“他是兰堂先生的枷锁,而且很好用。”

“确实如此,非常好用。”森鸥外抚摸着身边爱丽丝的脑袋,笑着开口:“比如杀死我。”

太宰治抬起头,目光森然地看着森鸥外。

“我猜错了吗?魏尔伦君会偏离我们最初的计划,将我列为首位暗杀目标,这难道不是太宰君的功劳?”森鸥外仿佛完全感觉不到太宰治冰冷的眼神,自顾自的说着:“太宰君还真是记仇啊,时间已经过去九个月,依旧不忘记将龙头战争末尾的仇恨还给我。”

太宰治淡淡道:“现在可是法治社会,森先生,还请不要乱说。”

“但我们可是整个关东最大的暴力集团,身为代理首领,我的推断不需要证据。”

“……”

“不要用这样的表情看我啊,我没有生气,更不会做出什么不理智的行为,这不符合我的‘最优解’。现在,你消了气,还全心全意的准备将名震欧洲的‘暗杀王’诱进港口afia,我更没有生气的理由。”

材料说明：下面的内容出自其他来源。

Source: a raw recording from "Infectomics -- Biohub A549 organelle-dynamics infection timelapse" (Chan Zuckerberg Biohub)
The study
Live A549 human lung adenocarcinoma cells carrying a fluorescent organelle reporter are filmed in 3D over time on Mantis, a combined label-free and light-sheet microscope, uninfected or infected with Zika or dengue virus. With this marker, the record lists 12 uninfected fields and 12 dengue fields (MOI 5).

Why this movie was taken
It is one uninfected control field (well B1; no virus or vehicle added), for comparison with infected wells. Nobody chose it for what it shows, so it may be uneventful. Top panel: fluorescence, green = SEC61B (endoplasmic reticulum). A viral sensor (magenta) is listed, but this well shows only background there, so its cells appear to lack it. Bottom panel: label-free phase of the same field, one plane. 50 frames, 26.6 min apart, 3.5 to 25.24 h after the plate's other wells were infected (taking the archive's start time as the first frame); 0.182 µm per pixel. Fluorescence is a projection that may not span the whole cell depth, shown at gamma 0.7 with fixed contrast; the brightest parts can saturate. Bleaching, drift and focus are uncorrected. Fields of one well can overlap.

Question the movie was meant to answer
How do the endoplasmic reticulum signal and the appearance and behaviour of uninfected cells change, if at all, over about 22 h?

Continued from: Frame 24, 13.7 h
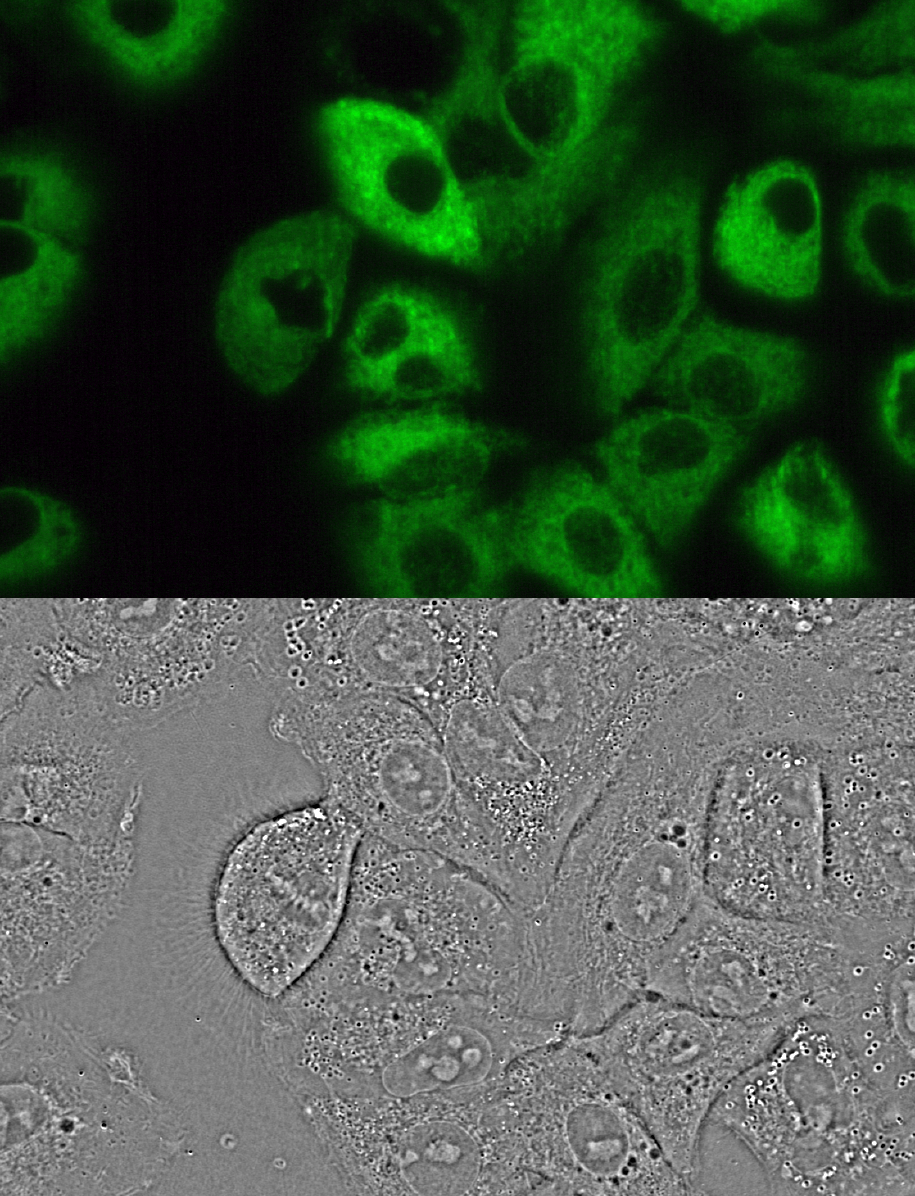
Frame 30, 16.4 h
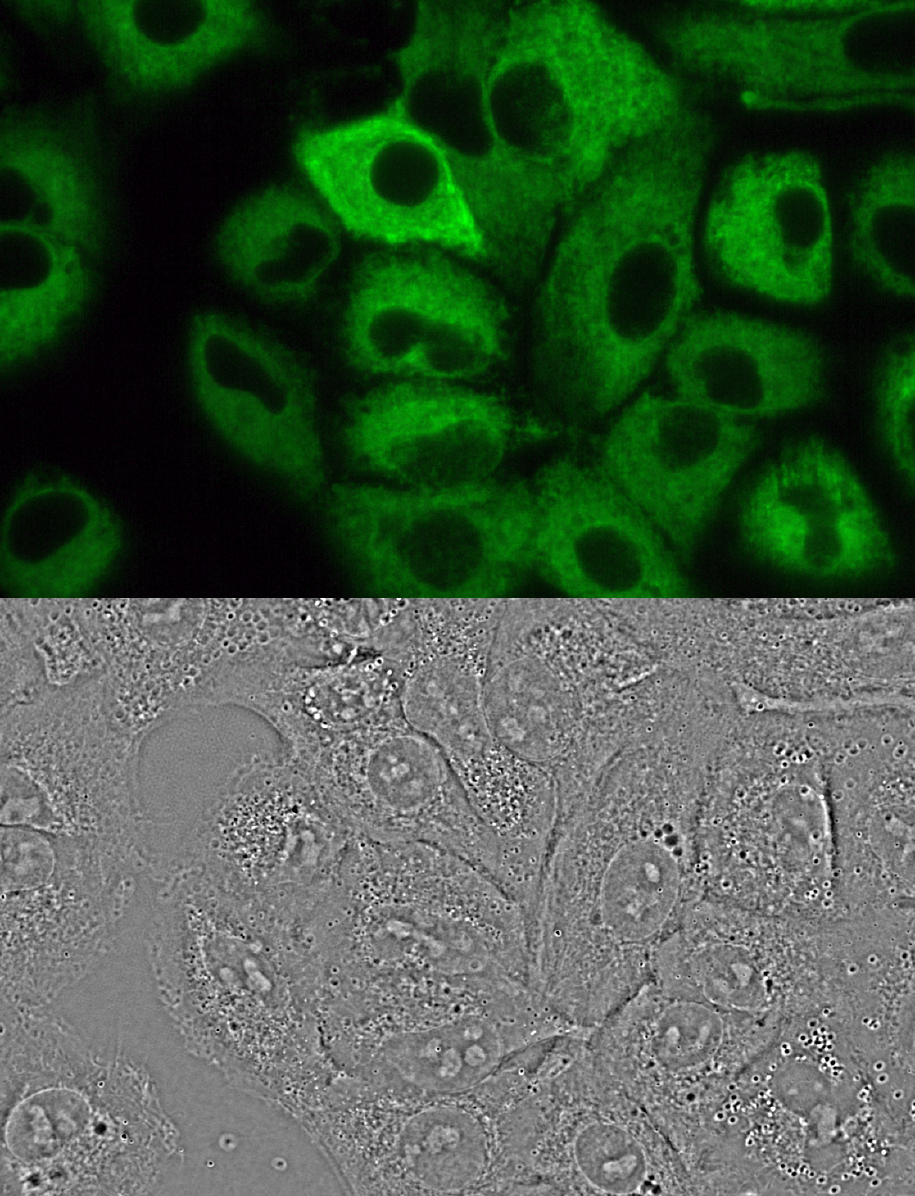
The granule-rich cell completes the third clear division. By 14.1 h two lobes meet at a very narrow neck, so anaphase and most furrow ingression, probably driven by an actomyosin ring, fell between frames. By 14.6 h both daughters are flattening and SEC61B outlines their nuclear areas, fitting envelope reassembly from ER. Slower spreading follows: nuclei enlarge but stay indented, nucleoli become clear, and one daughter extends well into the open space. Their lamellae now approach the cells across the gap, leaving a rounded pocket of bare substrate.

The broad cell's remaining bilobed daughter shows its two nuclear compartments broadly joined by 16.4 h, favouring one deeply folded nucleus over separate pieces.

A nearly reporter-dark cell beside the brightest cell also very probably divides. It rounds up by 15.0 h, and by 15.9 h two compact cells lie in its place, one at the field's edge. Faint SEC61B puncta now border two dark nuclear areas where one large nucleus lay at 14.6 h; the furrow itself fell between frames.

The long-compact cell finally loosens, one thick border softening and its nucleus emerging in phase, consistent with delayed spreading rather than death.

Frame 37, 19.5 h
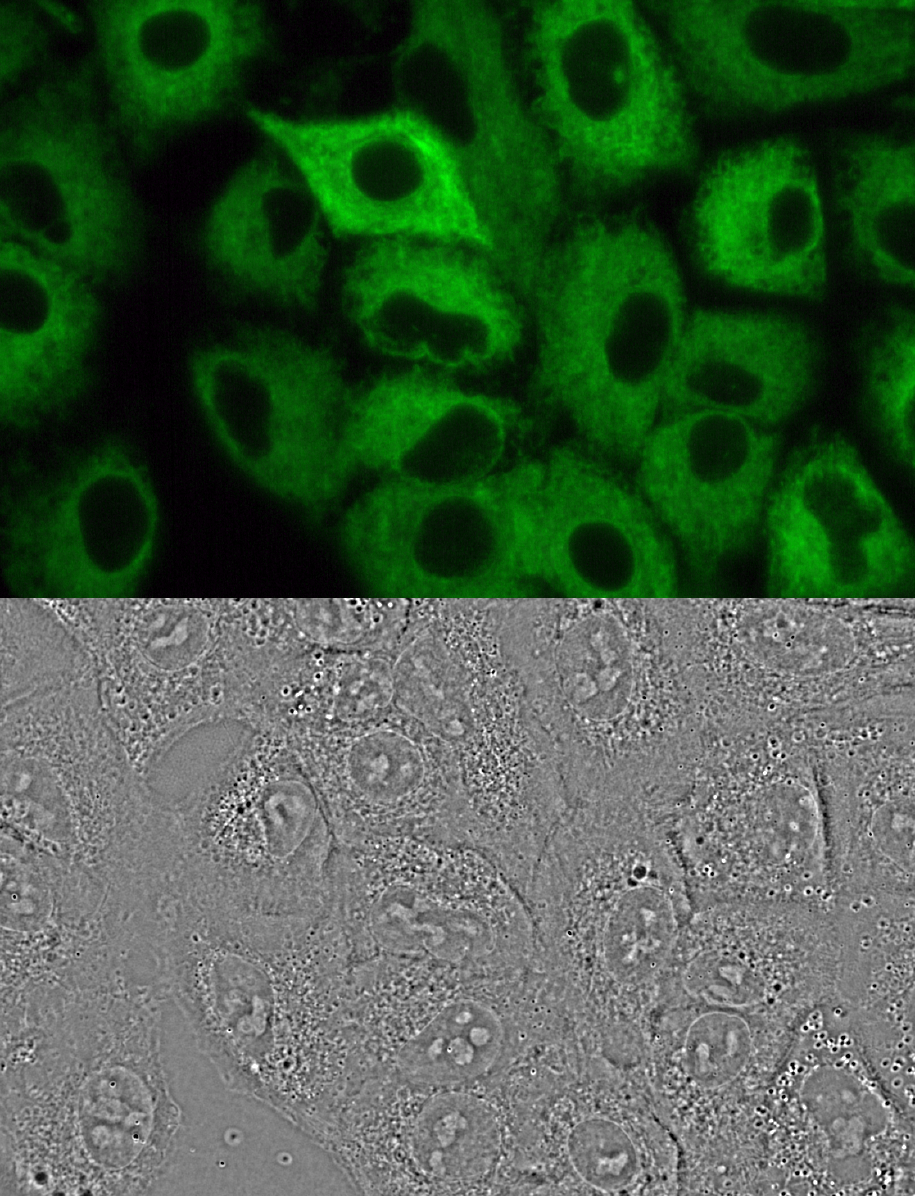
The cells are closing gaps and flattening, with no division or death visible. Lamellae from the granule-rich daughters and the cells opposite meet across the channel beside the bare pocket, which shrinks from about 420 µm² at 16.4 h to about 110 µm² by 19.0 h; protrusion, probably actin-driven, outpaces retraction there. The brightest cell draws out a pointed end toward the pocket. A lone cell that has crept in from the field's edge, not the isolated cell followed earlier, keeps a broad lamella ahead of it as its nucleus advances about 12 µm toward open substrate.

Retraction continues elsewhere: the large spindle-shaped cell beside the broad cell's daughters loses its tapered ends. Brief SEC61B-channel puncta along its border at 17.3–18.6 h may be ER in its withdrawing edge.

The broad cell's bilobed daughter now has one continuous, scalloped nuclear outline, and phase shows nucleoli throughout, further supporting a folded nucleus over separate pieces. The granule-rich daughters' nuclei lose some indentation, perhaps as growth and flattening smooth the envelope.

The compact, nearly reporter-dark cell flattens, revealing nucleoli; this fits post-mitotic spreading and argues against death.

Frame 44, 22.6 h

“如果让我感受到无限接近死亡的痛苦就能得到这么多的话,我自愿无数次的重复这一过程,想必武装侦探社的晶子一定很乐意帮你这个忙,就算让我精神崩溃也无妨。”

顿了顿,男人继续道。

“……太宰君,你太聪明了。三年前我还能猜透你的内心,看破你的计划,可是从去年开始,我就很难分析出你的行为。所以直到此时此刻,我依旧没能弄清你的真正目的。”

森鸥外停止了抚摸爱丽丝长发的手,他转过头,用带着杀意的目光看向自己的弟子。